Using the listing below, report all lines holding the word "study".

== EXTRACTED RECORDS ==

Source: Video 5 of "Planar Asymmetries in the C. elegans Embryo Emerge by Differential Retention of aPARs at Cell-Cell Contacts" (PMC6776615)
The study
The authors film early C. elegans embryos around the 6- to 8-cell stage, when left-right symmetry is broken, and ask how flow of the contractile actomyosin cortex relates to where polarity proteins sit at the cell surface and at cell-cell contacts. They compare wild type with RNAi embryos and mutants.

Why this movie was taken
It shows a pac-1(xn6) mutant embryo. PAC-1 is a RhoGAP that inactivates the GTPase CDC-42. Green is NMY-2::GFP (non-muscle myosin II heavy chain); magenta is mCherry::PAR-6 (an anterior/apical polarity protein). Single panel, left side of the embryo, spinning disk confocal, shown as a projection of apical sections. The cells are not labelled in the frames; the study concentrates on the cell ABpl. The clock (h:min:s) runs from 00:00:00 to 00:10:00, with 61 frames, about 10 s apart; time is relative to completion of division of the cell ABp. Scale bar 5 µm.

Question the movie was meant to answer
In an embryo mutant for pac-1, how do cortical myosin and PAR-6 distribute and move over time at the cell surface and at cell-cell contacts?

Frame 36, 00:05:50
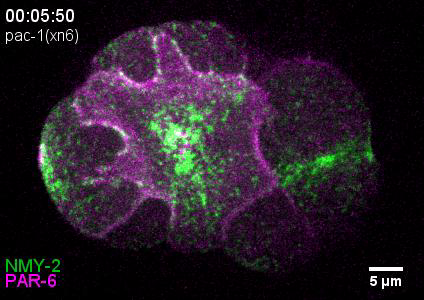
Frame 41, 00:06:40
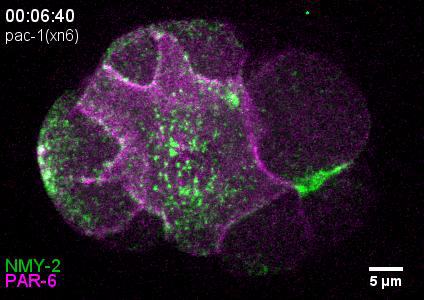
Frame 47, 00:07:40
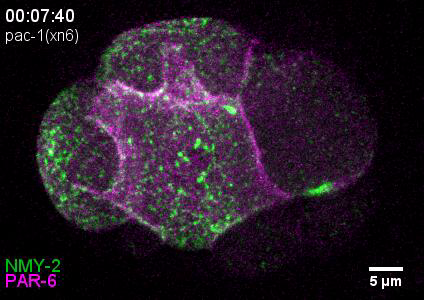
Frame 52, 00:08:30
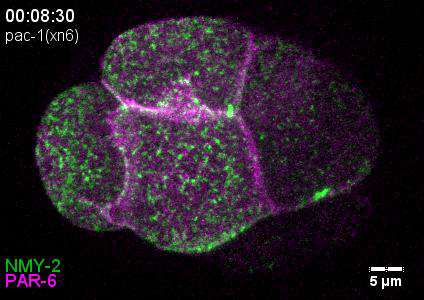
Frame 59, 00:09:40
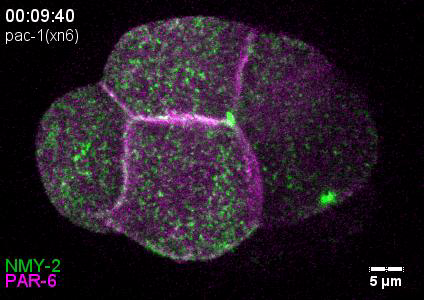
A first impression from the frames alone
ABpl's corner tracks into the C-P3 cleavage groove, repeating its earlier entry between MS and E. Seen: ABpl first extends a myosin-poor finger into the EMS groove (2:30-3:40). Later its posterior-ventral corner draws to a point that meets the anterior end of P2's NMY-2 band (6:10-7:20) and shifts posteriorly with it. The corner loses contact with the shrinking band after about 7:20 and retracts into a rounded shoulder by 9:40. Established: wild-type ABpl extends into the EMS groove. Inference: ABpl may respond to any neighbour's cleavage furrow, either by passively filling the space or through adhesion to the ingressing membrane. The second event would then be a transient, failed version of the first.

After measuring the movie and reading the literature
A cell corner briefly follows its neighbour's furrow
When a neighbouring cell pinches in two in the early worm embryo, the corner of the cell ABpl is drawn a few micrometres along with the closing furrow and then pulls back; the source paper had already named and plotted this shallow, temporary wedging in normal and mutant embryos.

The cause of this motion cannot be tested here: no movie blocks P2's division, shows actin or measures force. What follows is mainly what was seen.

In this one pac-1 embryo, ABpl's posterior-ventral corner really does move with the furrow of its dividing neighbour, P2. The corner is not new; it is the point where ABpl, P2 and E (earlier EMS) already meet. It is nearly still from 5:00 to 5:40. Once P2's myosin band has formed it travels 3.5 µm posteriorly by 7:10. An automatic check places it within 0.8 µm of the band end in frames 40-46, then clearly apart; before frame 40 the check is weaker or fails. The band end goes on posteriorly while the corner retreats anteriorly and ventrally. The rest of the ABpl-P2/C contact and the embryo outline hardly move during the advance, so drift does not explain it.

In other movies, one embryo each, the corner meets the P2 furrow in 3 of 4, and extends then releases in 2 of 4: wild type, by about 4.3 µm, and cdc-42 RNAi, deeper and by eye only. In gsk-3 RNAi the band touches the corner but hardly draws it out, which counts against contact alone as the cause. The ect-2 RNAi movie is unclear.

The best reading is a shallow, temporary intercalation of ABpl into the P2 furrow. That the ingressing furrow and the rounding of C draw the corner in is inference, about even odds.

The reader's idea of a failed repeat of ABpl's entry into the EMS furrow is not supported: that was a rounded lobe still lengthening after EMS's band had left the surface, and the brief P2 event is the wild-type form. 'Any neighbour's furrow' is too broad; two furrows were seen, and the paper says E does not enter the MS furrow.

The finding is in the source paper. Fig. 7G plots ABpl's intercalation length during P2 division, n = 8, including pac-1 with a peak near 5 µm at 360-400 s and a fall to about 0.5 µm by 560 s, and the text calls pac-1 not significantly different. The nearest other paper opened, PMC8484649, concerns ABpl's adhesion at the EMS groove. What is left is corner-to-band tracking in two embryos. My thought that release comes at a set ring length fails: about 5 µm in pac-1, about 10 µm in wild type.

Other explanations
1. Failed repeat of the EMS entry (first reader). For: both place a myosin-poor, PAR-6-positive part of ABpl beside a furrow. Against: the EMS finger is a rounded lobe that lengthens after the EMS band has left the surface (frames 17-22), while the P2 event is an existing corner beside a live band; the shallow course is also the wild-type form. About 0.1.
2. ABpl responds to any neighbour's furrow. For: entries at EMS and P2; AB-derived cells enter the MS furrow (Fig. S7). Against: the paper says E does not enter the MS furrow; gsk-3 shows contact without entry. Only two furrows were seen here. About 0.15.
3. Active ABpl lamellipodium. For: the paper's Methods use that word; PMC8484649 describes one at the EMS groove. Against: no widening lobe here, and retreat begins while the ring still exists. About 0.3 as a contributor.
4. Drift or rotation only. Against: centroid and contact stable. About 0.03.
5. Focus or projection. Cannot be excluded for the late rounding; unlikely for the main motion given the paper's curve. About 0.05.

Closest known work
PMC6776615 (source, opened): same cell, furrow, genotype and rise-and-fall, plotted with n = 8. Left as new: only the corner-to-band tracking, from two embryos. PMC8484649 (opened, passages): ABpl's lamellipodium at the EMS cytokinesis groove preferentially adheres to MS by HMR-1/E-cadherin; same cell, other furrow, adhesion mechanism; no P2-furrow entry in the passages read. PMC6983721 (opened, passages): asymmetric furrows in early C. elegans, with AB's furrow pushing the midzone against EMS; not ABpl at P2. Pohl and Bao 2010 and the Drosophila, chick and Xenopus studies are known here only as cited in the source; not opened.

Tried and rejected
A release at a set ring length was proposed and dropped: about 5 µm in pac-1 against about 10 µm in wild type. The automatic PAR-6 corner works in the pac-1 movie from about frame 40 but fails earlier, and its lowest threshold leaks in both movies. Corner tracking in cdc-42 RNAi was not possible because PAR-6 at contacts is too faint, so it was judged by eye. The higher myosin threshold breaks the band in frames 38-39. Searches for furrow entry by neighbours in C. elegans gave only the papers named.

===

▸ TASK RESPONSE
The study
It shows a pac-1(xn6) mutant embryo. PAC-1 is a RhoGAP that inactivates the GTPase CDC-42. Green is NMY-2::GFP (non-muscle myosin II heavy chain); magenta is mCherry::PAR-6 (an anterior/apical polarity protein). Single panel, left side of the embryo, spinning disk confocal, shown as a projection of apical sections. The cells are not labelled in the frames; the study concentrates on the cell ABpl. The clock (h:min:s) runs from 00:00:00 to 00:10:00, with 61 frames, about 10 s apart; time is relative to completion of division of the cell ABp. Scale bar 5 µm.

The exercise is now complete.